I think you have it right.

The point is that we are sometimes more concerned about focusing KCSAN
diagnostics on the core concurrent algorithm, and are willing to take
the very low risk of messed-up diagnostic output in order to get simpler
and better KCSAN diagnostics on the main algorithm.

So in that case, we use data_race() on the diagnostics and other markings
in the main algorithm.

For example, suppose that we had a core algorithm that relied on strict
locking.  In that case, we want to use unmarked plain C-language accesses
in the core algorithm, which will allow KCSAN to flag and accesses that
are not protected by the lock.  But it might be bad for the diagnostic
code to acquire that lock, as this would suppress diagnostics in the case
where the lock was held for too long a time period.  Using data_race()
in the diagnostic code addresses this situation.

							Thanx, Paul


> > Does that help?
> > 
> > Thanx, Paul
> > 
> >> BTW, line 5 in the example is likely to be optimized away.

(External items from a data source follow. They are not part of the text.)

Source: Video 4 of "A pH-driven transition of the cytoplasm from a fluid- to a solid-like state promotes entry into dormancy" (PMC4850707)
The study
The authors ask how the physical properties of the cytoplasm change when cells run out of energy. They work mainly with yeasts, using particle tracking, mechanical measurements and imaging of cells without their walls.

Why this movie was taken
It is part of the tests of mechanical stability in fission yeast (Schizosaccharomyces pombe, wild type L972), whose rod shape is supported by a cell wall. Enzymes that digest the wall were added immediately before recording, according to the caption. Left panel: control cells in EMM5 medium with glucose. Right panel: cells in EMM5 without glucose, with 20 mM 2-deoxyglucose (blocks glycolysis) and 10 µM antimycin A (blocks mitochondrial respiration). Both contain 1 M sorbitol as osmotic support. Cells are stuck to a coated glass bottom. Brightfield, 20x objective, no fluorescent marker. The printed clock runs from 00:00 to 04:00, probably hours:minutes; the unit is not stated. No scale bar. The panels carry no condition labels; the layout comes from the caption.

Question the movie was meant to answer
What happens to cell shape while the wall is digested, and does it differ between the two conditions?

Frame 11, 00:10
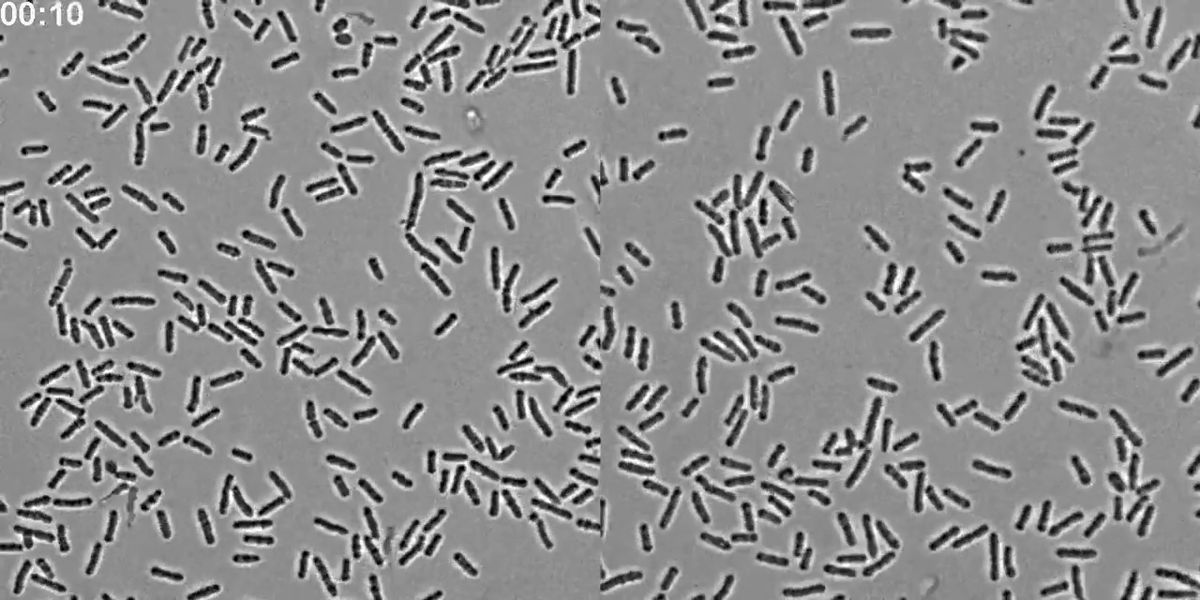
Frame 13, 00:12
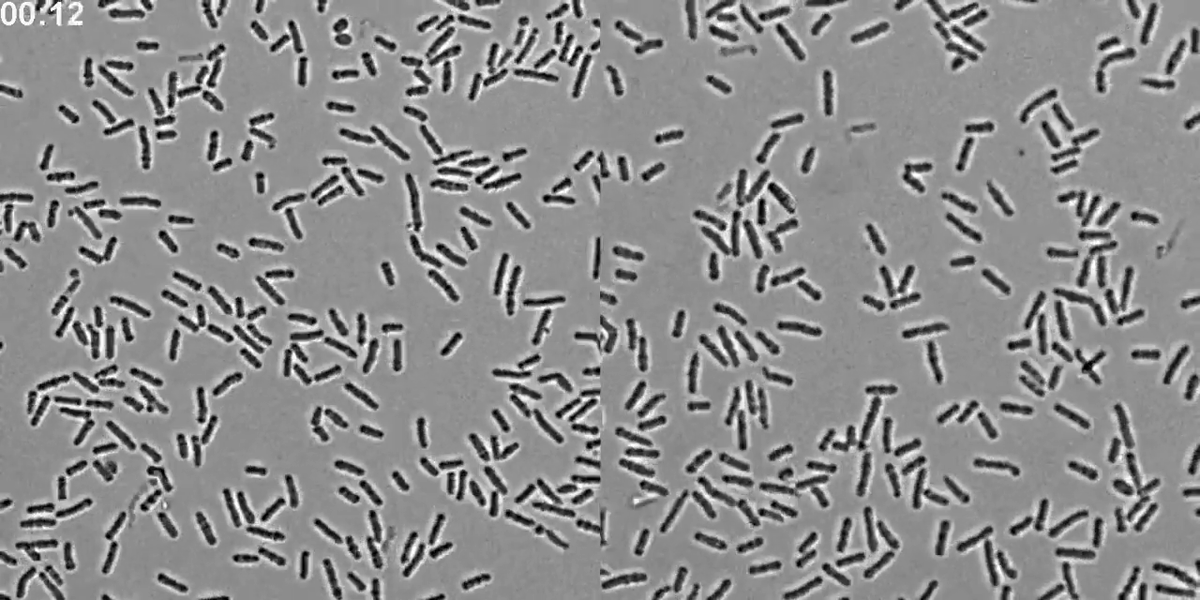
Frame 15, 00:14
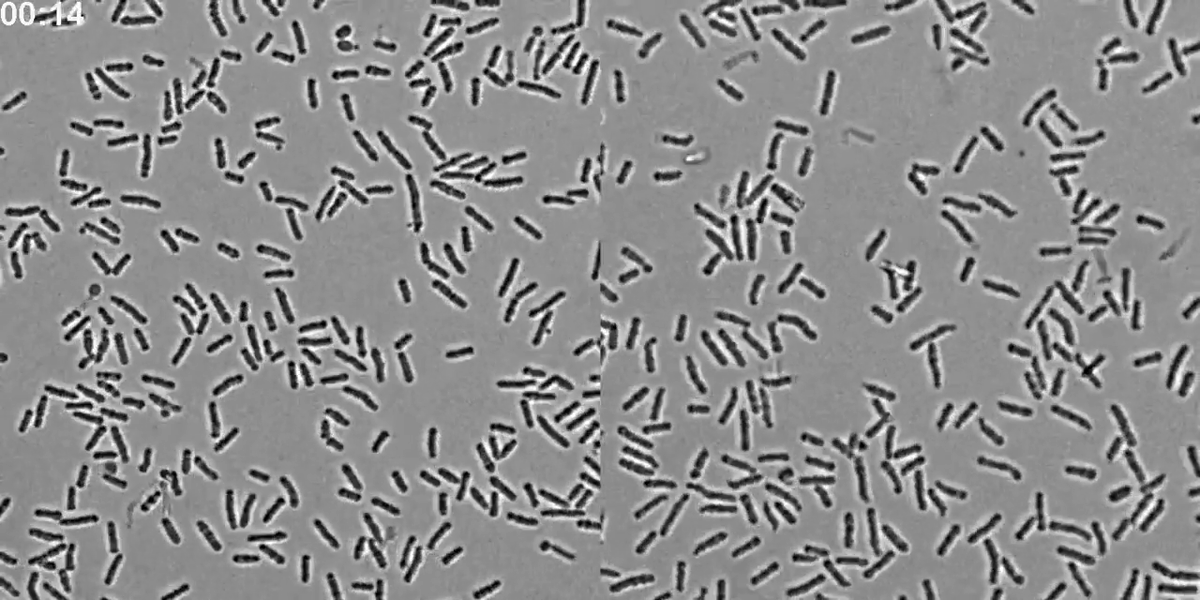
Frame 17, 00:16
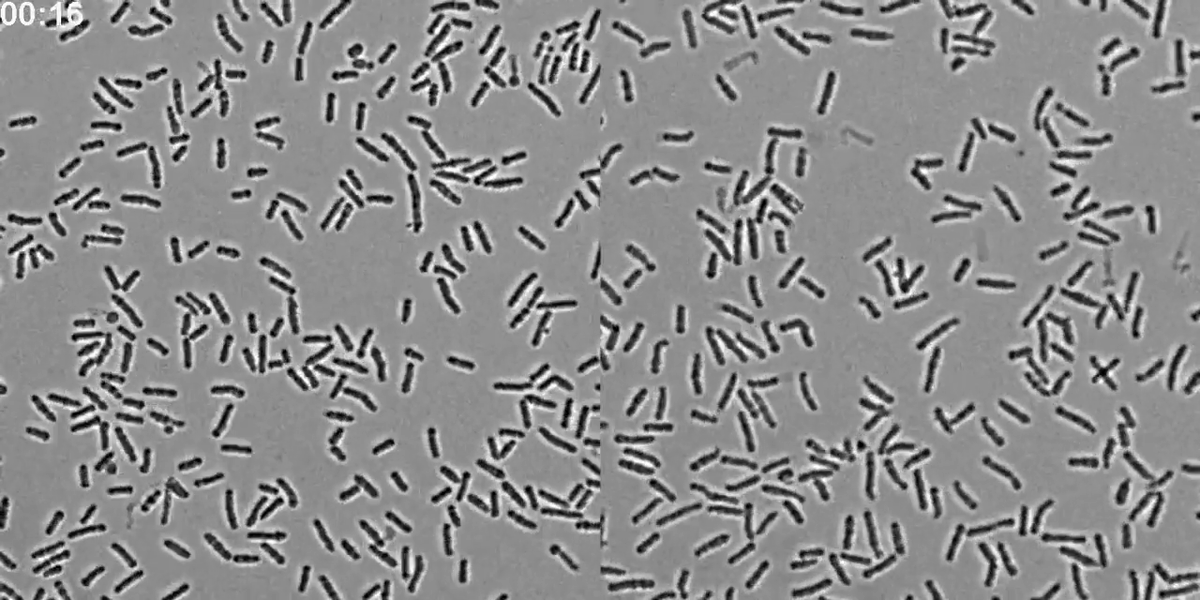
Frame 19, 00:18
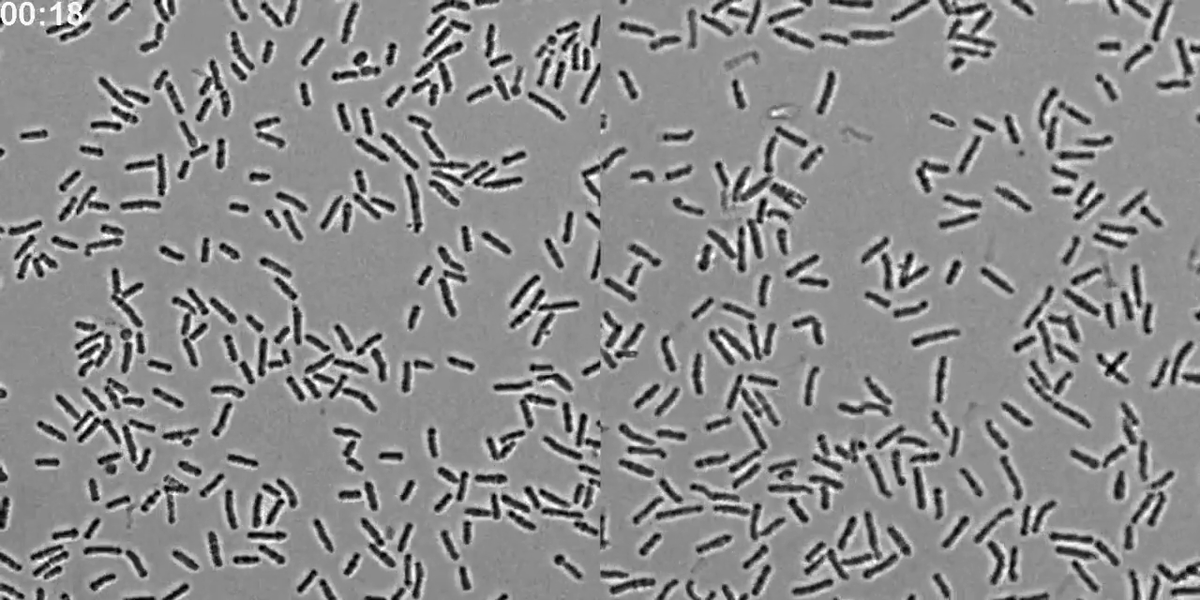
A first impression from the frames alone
Energy-depleted walls seem to give way earlier and more synchronously than fed walls. Seen: dozens of starved rods lengthen abruptly and slim between about 00:10 and 00:17, then the wave stops. At that time nearly all fed cells are still blunt rods, and their conversion spreads over more than an hour from about 00:41. Known: an energised cell can synthesise glucan and respond to wall damage, and this needs nucleotide sugars and ATP. Inference: fed cells may repair the wall while it is digested, so energy loss could affect wall failure as well as cytoplasmic rheology. The burst also argues against slower digestion as the reason starved cells stay rods. Alternatively, fed walls may be breached equally early but show nothing until the contents move, or enzyme activity may differ between the media.

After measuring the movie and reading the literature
Starved yeast leave their walls in one burst
In one recording of yeast whose walls are being digested, 43 of 119 tracked starved cells lengthened suddenly, all between about 11 and 18 minutes, while fed cells mostly changed length half an hour or more later; whether starved walls really open earlier was not tested.

Fission yeast are rods because a wall holds them. Here the wall is digested in fed cells (left) and in cells whose energy supply is blocked (right). The first reader saw starved rods lengthen together while fed cells changed much later, and proposed that starved walls fail earlier. The deciding tests, a wall stain over time, starved cells without enzyme, and fed cells with wall synthesis blocked, are not available. The cause is therefore untested.

The wave is real in this one field. Of 119 tracked starved cells, 43 lengthened by 12% or more, all between frames 12 and 19 (minutes 11 to 18), and none shortened. The midpoint is frame 13.2. Not every cell joins: 27 of 47 followed across the wave lengthened by more than 8%. Many tracks are lost as cells move, so the end of the wave rests mainly on the population value, flat after frame 17. Pale empty sheaths appear; I infer rods sliding partly out of walls. Fed cells differ: 3% changed length by frame 19 and 30% by frame 40, and rounding continues past two hours.

Earlier wall failure is not shown. Both panels come loose from the glass within about two minutes of each other, and width falls in the same minutes, midpoint frame 14.7 fed and 14.4 starved, in 50 of 73 fed and 37 of 47 starved cells. I hoped this would mark shared wall loss, but the control did not clear it: three fed rods that never rounded also narrowed, by 1, 3 and 7%, and contrast drifts in both panels. The thinning may be optical. Also against a shared opening, the few fed cells that open early round up, so most fed cells may open later.

Other movies point both ways. In Video 6 about 8 sheaths appear between 35 and 45 minutes among about 18 starved cells (by eye), so onset varies about threefold between runs. In Video 5 at pH 7.4, about 20 tip blebs show by frame 39 (by eye) although rounding takes hours. Those cells carry DNP, so energy-dependent repair stays possible, at 0.15; glucose, handling and well differences are confounded with it.

The source paper reports starved rods leaving sheaths and loss of wall stain at the end, with roundness plotted only at start and end. Heimlicher et al. saw solid cells leave 2 to 4 minutes later, not earlier. What is new is only the timing contrast, in one field each.

Verdict: the burst is confirmed and argues against slow digestion keeping these starved cells rod-shaped. Earlier wall failure remains open.

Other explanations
(1) Fed cells open later because they repair or keep a supporting layer using ATP. For: fed change is late and broad; the inhibited fields (Video 4 right, both Video 5 panels) respond early after enzyme. Against: loosening and width drop coincide; no wall marker; one fed field. Inferred only. 0.2. (2) Fed cells open later for other reasons: glucose in the medium affecting the enzymes, the 2 h pre-depletion and handling, well or mixing differences, buffer (caption says EMM5, Methods phosphate buffer for energy depletion). For: two energy-depleted runs differ about threefold in latency. Fig. 5-S7 tests pH only. 0.3. (3) Energy loss alone, without enzyme, causes the lengthening. Against: length/width flat from f1 to f11 after a 2 h depletion stated by the authors. No enzyme-free starved movie to test it. 0.05. (4) Focus or compression artefact for the burst. Against: tracked lengthening in one panel only. 0.05. For the fed thinning alone an optical cause is about 0.4.

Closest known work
Nearest opened: PMC6857596 (Heimlicher et al. 2019, relevant passages). Same: growing fission yeast squeeze out through a small opening and round at once, long-starved cells slip out of wall shells as solid cylinders, seen live. Differs: starvation for days, and the solid cells leave 2-4 min LATER. PMC4850707 (source, opened): energy-depleted rods leave sheaths; no onset comparison. Left as new: only the timing contrast in Video 4 (starved burst at 11-18 min against a fed change spread over more than an hour), from one field each. PMC3240611 (abstract only): spheroplast protocol. PMC4560923 (abstract only): budding yeast responses to zymolyase; no energy depletion.

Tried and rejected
Came out against the reading: tracing fed rods that never convert as a width control (a check gave one clean rod; the wider trace in a check gave three, narrowing 1-7%), so thinning is no longer used as proof of wall loss. First segmentation dropped bent starved cells through a solidity filter; replaced. A slower version returned nothing. Frame difference mainly measures cell motion. Decorrelation is unusable in Videos 5 and 6 because of focus jumps and sparse cells. The C-shaped object varied too much in area (136-217 px) to serve as a focus control. Moment-based width gives wider intervals (fed f15.9, 14.7-17.4; starved f17.4, 15.3-21.1). Literature searches found no direct test of energy depletion on digestion onset.

And yes, the compiler can cache the value loaded from line 5 from the perspective of undefined behavior, even if I believe it would be a compiler bug from the perspective of kernel.
> >> 
> >>> result will not change the semantics of the program. But otherwise,
> >>> that's bad.
> >>> 
> >>> [1] https://lwn.net/Articles/793253/#Store%20Tearing
> >>> 
> >>> thanks,
> >>> 
> >>> - Joel
> >>> 
> >>> 
> >>>> 
> >>>>> 
> >>>>> Thanks.
> >>>>> 
> >>>>> 
> >>>>> 
> >>>>>> 
> >>>>>>> +plain accesses of a memory location with rcu_dereference() of the same memory
> >>>>>>> +location, in code involved in a data race.
> >>>>>>> +
> >>>>>>> In short, updaters use rcu_assign_pointer() and readers use
> >>>>>>> rcu_dereference(), and these two RCU API elements work together to
> >>>>>>> ensure that readers have a consistent view of newly added data elements.
> >>>>>>> --
> >>>>>>> 2.41.0.585.gd2178a4bd4-goog
> 
>
  

Patch

diff --git a/Documentation/RCU/Design/Requirements/Requirements.rst b/Documentation/RCU/Design/Requirements/Requirements.rst
index f3b605285a87..e0b896d3fb9b 100644
--- a/Documentation/RCU/Design/Requirements/Requirements.rst
+++ b/Documentation/RCU/Design/Requirements/Requirements.rst
@@ -376,6 +376,38 @@  mechanism, most commonly locking or reference counting
 .. |high-quality implementation of C11 memory_order_consume [PDF]| replace:: high-quality implementation of C11 ``memory_order_consume`` [PDF]
 .. _high-quality implementation of C11 memory_order_consume [PDF]: http://www.rdrop.com/users/paulmck/RCU/consume.2015.07.13a.pdf
 
+Note that, there can be strange side effects (due to compiler optimizations) if
+``gp`` is ever accessed using a plain load (i.e. without ``READ_ONCE()`` or
+``rcu_dereference()``) potentially hurting any succeeding
+``rcu_dereference()``. For example, consider the code:
+
+   ::
+
+       1 bool do_something_gp(void)
+       2 {
+       3   void *tmp;
+       4   rcu_read_lock();
+       5   tmp = gp; // Plain-load of GP.
+       6   printk("Point gp = %p\n", tmp);
+       7
+       8   p = rcu_dereference(gp);
+       9   if (p) {
+      10     do_something(p->a, p->b);
+      11     rcu_read_unlock();
+      12     return true;
+      13   }
+      14   rcu_read_unlock();
+      15   return false;
+      16 }
+
+The behavior of plain accesses involved in a data race is non-deterministic in
+the face of compiler optimizations. Since accesses to the ``gp`` pointer is
+by-design a data race, the compiler could trip this code by caching the value
+of ``gp`` into a register in line 5, and then using the value of the register
+to satisfy the load in line 10. Thus it is important to never mix
+plain accesses of a memory location with rcu_dereference() of the same memory
+location, in code involved in a data race.
+
 In short, updaters use rcu_assign_pointer() and readers use
 rcu_dereference(), and these two RCU API elements work together to
 ensure that readers have a consistent view of newly added data elements.